Probing the neutron-skin thickness by photon production from reactions induced by intermediate-energy protons

The photon from neutron-proton bremsstrahlung in $p+\mathrm{Pb}$ reactions is examined as a potential probe of the neutron-skin thickness in different centralities and at different proton incident energies. It is shown that the best choice of reaction environment is about 140 MeV for the incident proton and the 95%–100% centrality for the reaction system since the incident proton mainly interacts with neutrons inside the skin of the target and thus leads to different photon production to a maximal extent.

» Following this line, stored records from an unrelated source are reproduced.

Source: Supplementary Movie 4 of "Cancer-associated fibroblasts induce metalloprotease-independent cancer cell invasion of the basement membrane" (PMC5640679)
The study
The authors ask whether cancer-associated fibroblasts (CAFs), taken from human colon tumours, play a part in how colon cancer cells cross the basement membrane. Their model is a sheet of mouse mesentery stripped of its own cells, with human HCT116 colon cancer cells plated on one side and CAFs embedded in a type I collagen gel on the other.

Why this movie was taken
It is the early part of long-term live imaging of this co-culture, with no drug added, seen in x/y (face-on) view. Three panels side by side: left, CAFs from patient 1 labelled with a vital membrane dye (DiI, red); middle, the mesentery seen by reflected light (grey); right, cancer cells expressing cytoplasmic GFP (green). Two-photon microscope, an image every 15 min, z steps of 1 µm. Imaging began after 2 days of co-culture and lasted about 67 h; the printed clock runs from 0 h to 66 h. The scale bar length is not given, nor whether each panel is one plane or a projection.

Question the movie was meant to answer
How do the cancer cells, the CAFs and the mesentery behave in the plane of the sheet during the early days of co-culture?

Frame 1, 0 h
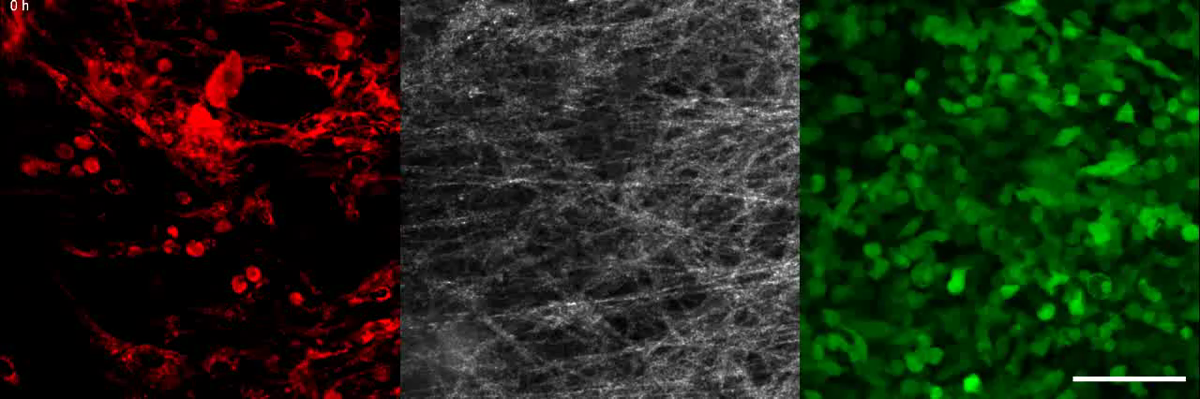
The mesentery is the barrier in this system: a sheet of extracellular matrix, stripped of its own cells, that separates colon cancer cells from fibroblasts much as basement membrane separates an epithelium from its stroma. Basement membrane is a tight network of laminin and type IV collagen, too fine-pored for a cell to squeeze through easily. In other systems, cells cross it by cutting it with proteases, by pulling and pushing its fibres apart, or both. The experiment asks whether CAFs help open the way.

After two days of co-culture, the HCT116 cells form a crowded, almost continuous layer of rounded and elongated cells, with GFP levels varying from cell to cell. The mesentery is still a continuous mesh of crossing fibres, without an obvious breach. Reflected light mostly reports fibrillar collagen, so damage to the thin basement membrane itself could go unseen.

The CAFs are patchily distributed. Many are spread, with long processes and DiI in granules, probably dye taken into endosomes, and they crowd into a dense cluster beside almost empty areas. Scattered round DiI-labelled bodies are probably CAFs not yet spread, or dying ones; dye picked up by cancer cells is also possible. Face-on, one frame cannot show whether any cell has crossed.

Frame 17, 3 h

Moreover, considering two main uncertainties from both photon production probability and nucleon-nucleon cross section in the reaction, I propose to use the ratio of photon production from two reactions to measure the neutron-skin thickness because of its cancellation effects on these uncertainties simultaneously, but preserved about 13%–15% sensitivities on the varied neutron-skin thickness from 0.1 to 0.3 fm within the current experimental uncertainty range of the neutron-skin size in ${}^{208}\mathrm{Pb}$.

Figure 1

The neutron and proton density profiles for ${}^{208}\mathrm{Pb}$ target with the neutron-skin thickness of 0.1 and 0.3 fm.

Figure 2

The time evolution of photon multiplicity with different energies (upper panel) and total photon multiplicity (lower panel) in the $p$+Pb reaction with 95%–100% centrality at the proton incident energy of 140 MeV within the neutron-skin thickness of 0.1 and 0.3 fm. The probability formula $p_{\gamma }^b$ and in-medium nucleon-nucleon cross section are used.

Figure 3

Total photon multiplicity and the corresponding relative sensitivity on the neutron-skin thickness in different centralities but with the given proton incident energy of 140 MeV within the neutron-skin thickness of 0.10 and 0.30 fm. The probability formula $p_{\gamma }^b$ and in-medium nucleon-nucleon cross section are used.

Figure 4

Total photon multiplicity and the corresponding relative sensitivity on the neutron-skin thickness in different proton incident energies but the given centrality of 95%–100% within the neutron-skin thickness of 0.10 and 0.30 fm. The probability formula $p_{\gamma }^b$ and in-medium nucleon-nucleon cross section are used.

Figure 5

The time evolution of total photon multiplicity with free-space and in-medium nucleon-nucleon cross section in the proton incident energy of 140 MeV and the centrality of 95%–100% within the probability formula $p_{\gamma }^b$ and neutron-skin thickness of 0.10 and 0.30 fm.

Figure 6

The time evolution of total photon multiplicity with probability formulas $p_{\gamma }^a$ and $p_{\gamma }^b$ in the proton incident energy of 140 MeV and the centrality of 95%–100% within the in-medium nucleon-nucleon cross section and neutron-skin thickness of 0.10 and 0.30 fm.

Figure 7

The ratio of photon multiplicity from two reactions and the corresponding relative sensitivity on the neutron-skin thickness with free-space and in-medium nucleon-nucleon cross section within the probability formula $p_{\gamma }^b$ and neutron-skin thickness of 0.10 and 0.30 fm.

Figure 8

The ratio of photon multiplicity from two reactions and the corresponding relative sensitivity on the neutron-skin thickness with different photon production probability within the in-medium nucleon-nucleon cross section and neutron-skin thickness of 0.10 and 0.30 fm.

Figure 9

The ratio of photon multiplicity from two reactions and the corresponding relative sensitivity on the neutron-skin thickness with two kinds of setting in the $p$+Pb reaction, i.e., free-space cross section with photon production probability formula $p_{\gamma }^b$ and in-medium cross section with photon production probability formula $p_{\gamma }^a$ within the neutron-skin thickness of 0.10 and 0.30 fm.

Figure 10

Same as Fig. 9 but with a centrality of 90%–100%.